- _About this exercise_
Read the records below and copy each line that contains "visitor".

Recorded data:
[Start of Attachment]

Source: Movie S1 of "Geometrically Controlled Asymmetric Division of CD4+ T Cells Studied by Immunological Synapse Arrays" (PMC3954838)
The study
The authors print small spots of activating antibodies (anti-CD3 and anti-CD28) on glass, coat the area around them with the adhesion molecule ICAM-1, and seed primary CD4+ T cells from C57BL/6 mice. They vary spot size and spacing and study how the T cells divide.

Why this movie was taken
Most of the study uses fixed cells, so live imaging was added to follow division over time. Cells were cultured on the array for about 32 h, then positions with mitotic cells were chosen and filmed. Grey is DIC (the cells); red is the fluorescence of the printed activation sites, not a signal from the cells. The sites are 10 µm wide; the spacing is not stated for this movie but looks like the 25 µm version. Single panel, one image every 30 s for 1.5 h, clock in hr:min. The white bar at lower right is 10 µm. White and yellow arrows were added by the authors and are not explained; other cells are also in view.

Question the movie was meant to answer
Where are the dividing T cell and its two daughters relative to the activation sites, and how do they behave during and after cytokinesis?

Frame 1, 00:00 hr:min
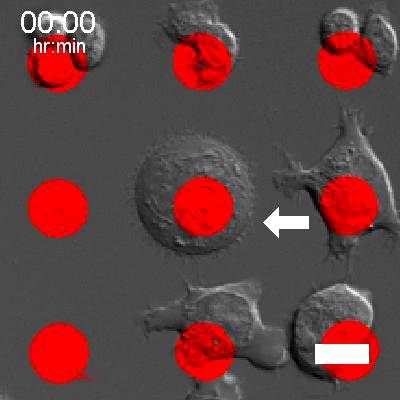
These primary CD4+ T cells sit on an artificial antigen-presenting surface. Anti-CD3 and anti-CD28 on each 10 µm site engage the T cell receptor complex and the costimulatory receptor, while LFA-1 on the T cells can bind the surrounding ICAM-1, letting them adhere and crawl between sites. Known work shows that such stimulation drives a small resting T cell to grow into a blast and begin dividing after roughly a day or more, which fits filming at about 32 h. The movie asks whether a dividing cell stays at its synapse, and whether its daughters share that site, leave it or find another.

The cells are already in different states. The arrowed cell is a large blast, about 21 µm across, with a nearly circular outline fringed by fine projections, and it covers one whole site slightly off-centre. It is probably the mitotic cell, but no furrow is visible and chromosomes cannot be made out, so a broadly spread interphase synapse is also possible. Its neighbour on the next site is angular and extends several protrusions while keeping contact with the antibodies, as an interphase, motile cell would. Much smaller round cells at other sites probably have grown less. Two sites are unoccupied, available to any cell that migrates.

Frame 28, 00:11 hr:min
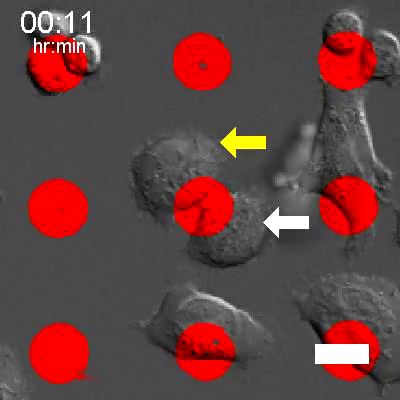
The arrowed T cell has divided directly on its activation site, which settles the earlier doubt: it was mitotic. It was still round at 00:02, had elongated and begun to pinch by 00:04, and was two lobes by 00:06. Spindle elongation and an actomyosin ring are the known drivers of such rapid cleavage, although neither is visible here. The furrow cut across the site, so each daughter inherited contact with part of the same antibody patch.

By 00:11 the daughters have flattened, with rougher, more ragged margins, probably because actin is returning to cortical protrusions and adhesion as they leave mitosis. They remain apposed over the site; a midbody bridge could persist there, so abscission cannot be judged.

Interphase neighbours are more mobile. The site above the pair has been vacated, and the angular cell now stretches from its own site toward the next, suggesting that antibody contact does not fully arrest migration.

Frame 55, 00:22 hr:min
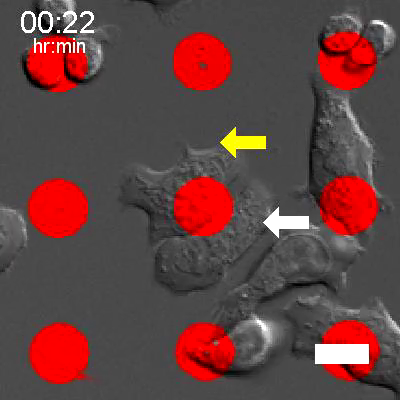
The two daughters re-spread as they return to interphase, and neither has left the site where they were born. Their compact lobes thinned and widened until, by about 00:19, both extended well beyond the antibody patch. By 00:22 the yellow-arrow daughter has pushed out separate protrusions with concave edges between them, while the white-arrow daughter curves around the other flank and extends a broad lobe toward the lower blast. Rebuilt integrin adhesion to ICAM-1 and Arp2/3-driven actin probably power this, while T cell receptor contact may help hold both cells. A notch marks their border at the patch rim beside that lobe, but the line cannot be followed across the antibodies, so how they share the site is uncertain.

The blast on the site below shows how quickly the hold on antibody can loosen. It shifted sideways, rounded up around 00:17, then crawled off by 00:21 with a broad nucleus-bearing front and narrow granular rear, resembling amoeboid migration with a uropod. Retraction fibres still stretch from that rear to the patch, and by 00:22 its frayed end touches the rim again, so contact may never have been lost. Another cell, arriving from the opposite side, slid over the site within about a minute.

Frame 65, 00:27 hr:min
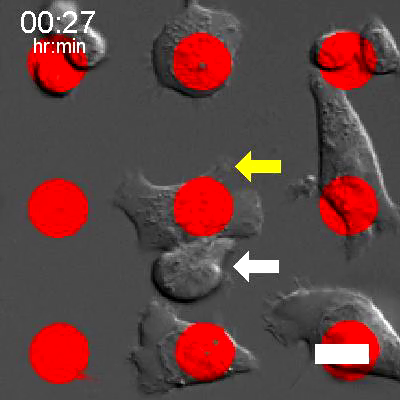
The daughters are now separating: one is moving off the shared antibody site while its sister stays. The white-arrow daughter narrowed into a diagonal strip by 00:25–00:26, then pulled its body toward the lobe at its free end, and by 00:27 it is a compact, thicker cell beside the site. Actomyosin contraction and release of its adhesions probably drove this, although it still touches its sister and a small overlap with the antibodies or a residual bridge cannot be excluded. The yellow-arrow daughter withdrew its upper protrusion but keeps the site. The flat lobe on the site's far side is probably hers, spreading into space her sister vacated.

Neighbours also settle on sites. A crawling blast reached the empty upper site around 00:25, first extended past it, then spread over it by 00:27, consistent with a receptor-triggered stop. The lower blast, whose frayed rear had stayed at the rim of its site, pulls its body back along that line and spreads over the antibodies by 00:24, while the visitor moves on to the next site's cell. The attached rear probably guided this return.

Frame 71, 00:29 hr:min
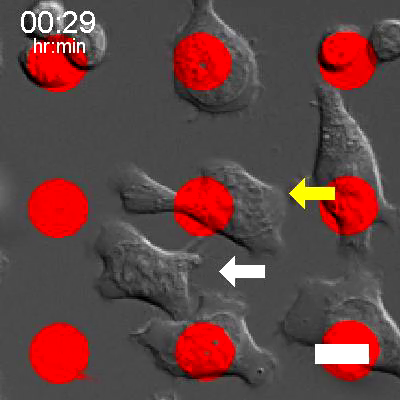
The two daughters now polarise and crawl in opposite directions, and as they part a thin strand comes into view between them. It runs from the pointed rear of the white-arrow daughter to the near edge of her sister. It could be the intercellular bridge, with abscission still pending about 25 min after furrowing, or a retraction fibre or membrane tether; without a midbody or tubulin marker these cannot be told apart.

The white-arrow daughter flattened from her compact form around 00:28 and advanced a broad front over the ICAM-1, away from the site. Her sister's granular cell body moved across the antibodies to the opposite side, leaving a narrowing tail that still crosses the site. That continuity supports assigning her both lobes, and shows that she keeps contact without being fixed in place. Forward actin protrusion with rear contraction probably drives both cells.

The blast on the upper site slid sideways until one margin aligned with the patch edge, as if receptor engagement anchors it there.

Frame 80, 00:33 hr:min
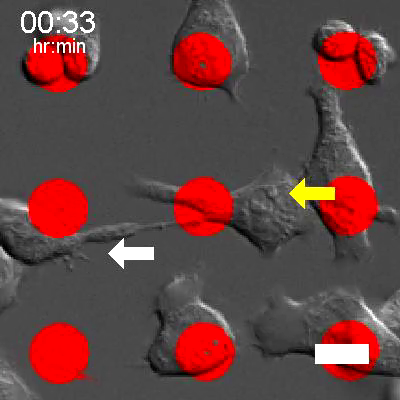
The white-arrow daughter is migrating away while the link to her sister holds and lengthens. She crawls about 20 µm in four minutes, and her rear is drawn into a tapering tail and a thin, slightly beaded strand that still reaches the birth site and her sister's margin. A second, finer thread from her rear briefly spanned to the lower neighbour she had touched, but was gone by about 00:32. Ordinary adhesion tethers evidently form here too, so the sister link's longer survival favours an uncut bridge without proving it.

Her path skirts the rim of an empty site without spreading over it, so proximity alone does not stop her; whether her edge engages the antibodies is unclear. The yellow-arrow daughter keeps only a narrow tail across her site, while her body contacts the next cell, probably pulled forward by actin protrusion against that anchor.

The lower blast swung sideways and returned without losing its site, as before, and a second small cell moved onto the upper corner site.

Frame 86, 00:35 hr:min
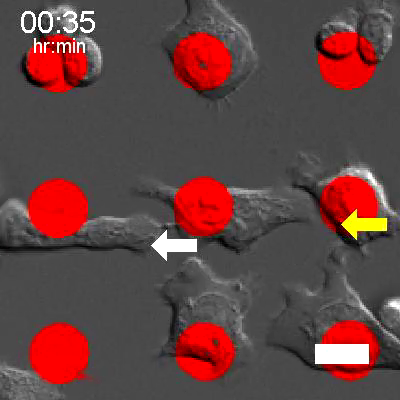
Both daughters stop pulling apart and shift mass back toward their birth site, so their opposite polarity was not fixed. The white-arrow daughter's drawn-out tail fills, from about 00:34, into a broad, granular lobe that nears the site, leaving only a short thread to her sister. Actomyosin contraction probably drives cytoplasm rearward; tension in the link might contribute, but her front lies out of view, so full reversal is unproven. The thread survives this shortening, and abscission remains unresolved.

The yellow-arrow daughter draws her cell body back and widens over the antibodies, showing that the remaining tail could serve as an anchor for re-engagement. The neighbour she had reached abruptly withdrew its long extension around 00:34 and compacted on its own site, probably by detachment and contraction, perhaps helped by their contact.

The upper blast extended and retracted a lobe without leaving. The lower blast spread lamellae over ICAM-1, its nucleus now mostly off-site while its rear margin crosses the antibodies: T cell receptor contact allows considerable exploration.

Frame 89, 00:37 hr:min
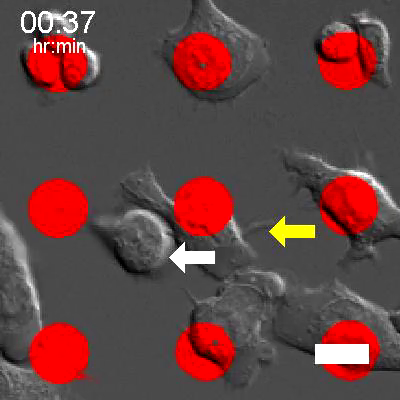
The white-arrow daughter completes the reversal that was still uncertain: she withdraws her far end and gathers into a compact, nearly round cell beside her sister. Her long strip first swelled on the sister side, then its outer end pulled in within about 30 s, leaving a short point toward the empty site she had skirted. So fast a collapse suggests de-adhesion and actomyosin contraction rather than new protrusion. A fine link was still visible at about 00:36; with the cells now apposed it cannot be followed, so abscission stays unresolved.

The yellow-arrow daughter also repolarises. Her broad extension toward the neighbouring site shrank to a thin retraction process, while she pushed a flat lamella toward the lower blast and widened her opposite lobe, still spanning the birth site. After the lamella reached it, the blast's facing edge thickened into a ruffle, perhaps a contact response, though it was already shifting sideways with only part of its body on antibody.

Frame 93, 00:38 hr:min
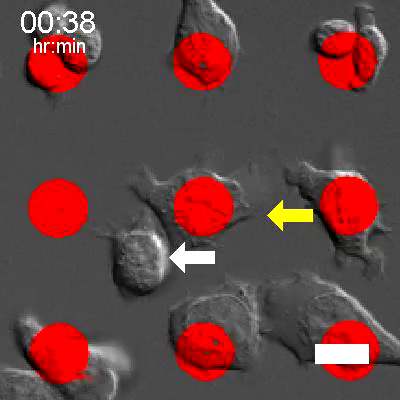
The yellow-arrow daughter re-centres on her birth site, turning the brief polarised search back into a radial spread. Over about 1.5 minutes she withdraws the lamella that had touched the lower blast, then extends lobes and a thin sheet around much of the antibody patch. Receptor engagement there probably favours local actin assembly, although a spontaneous change of polarity would look similar.

The white-arrow daughter stays compact and shifts a few micrometres farther from the site, while her point toward the empty site thins to fine retraction fibres. A flat margin still lies against her sister, so any bridge remains hidden.

The lower blast drops its ruffle and brings its nucleus-bearing body back over its antibodies within a minute, another excursion ending in return. In contrast, the upper blast retracts its broad lamella, leaving one margin across its site. A cell, probably the one from the left edge, suddenly covers the vacant lower corner site, its blurred lobes apparently raised off the glass; whether it stops there is not yet known.

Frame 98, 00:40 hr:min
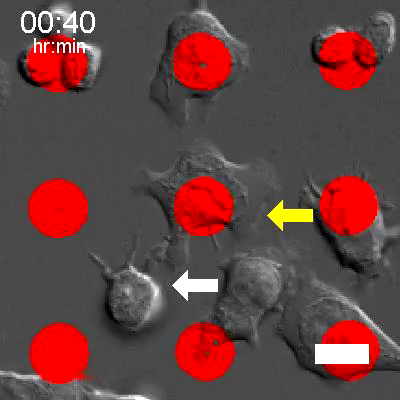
The white-arrow daughter now breaks broad contact with her sister and retreats as a compact, rounded cell, shifting about 6 µm from 00:38 to 00:40, and their separation brings the fine link back into view. A ragged, beaded strand runs from the sister's process across most of the gap to the white-arrow daughter's near side, with a small distinct granule where it joins the process. A granule also sat on the strand around 00:30–00:34. A midbody on an uncut intercellular bridge would look like this, although a varicosity on a membrane tether could too, and the last micrometre or so beside the rounded cell is hard to follow. Two stiffer processes trail toward the empty site and the birth site, probably retraction fibres left where adhesions release slowly.

The yellow-arrow daughter keeps the birth site and widens her thin sheets around it, extending the radial spreading.

Antibody overlap goes with different behaviour in other cells. The upper blast, previously with one margin on its site, flows back over it and beyond. The lower blast spreads sideways, then contracts diagonally, nucleus-bearing lobe leading, until only its rear edge touches antibody. The lower corner visitor has gone within about two minutes, so landing on a site did not arrest it.

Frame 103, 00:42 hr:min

[End of Attachment]

- _Reply to the task_
Neighbours also settle on sites. A crawling blast reached the empty upper site around 00:25, first extended past it, then spread over it by 00:27, consistent with a receptor-triggered stop. The lower blast, whose frayed rear had stayed at the rim of its site, pulls its body back along that line and spreads over the antibodies by 00:24, while the visitor moves on to the next site's cell. The attached rear probably guided this return.
Antibody overlap goes with different behaviour in other cells. The upper blast, previously with one margin on its site, flows back over it and beyond. The lower blast spreads sideways, then contracts diagonally, nucleus-bearing lobe leading, until only its rear edge touches antibody. The lower corner visitor has gone within about two minutes, so landing on a site did not arrest it.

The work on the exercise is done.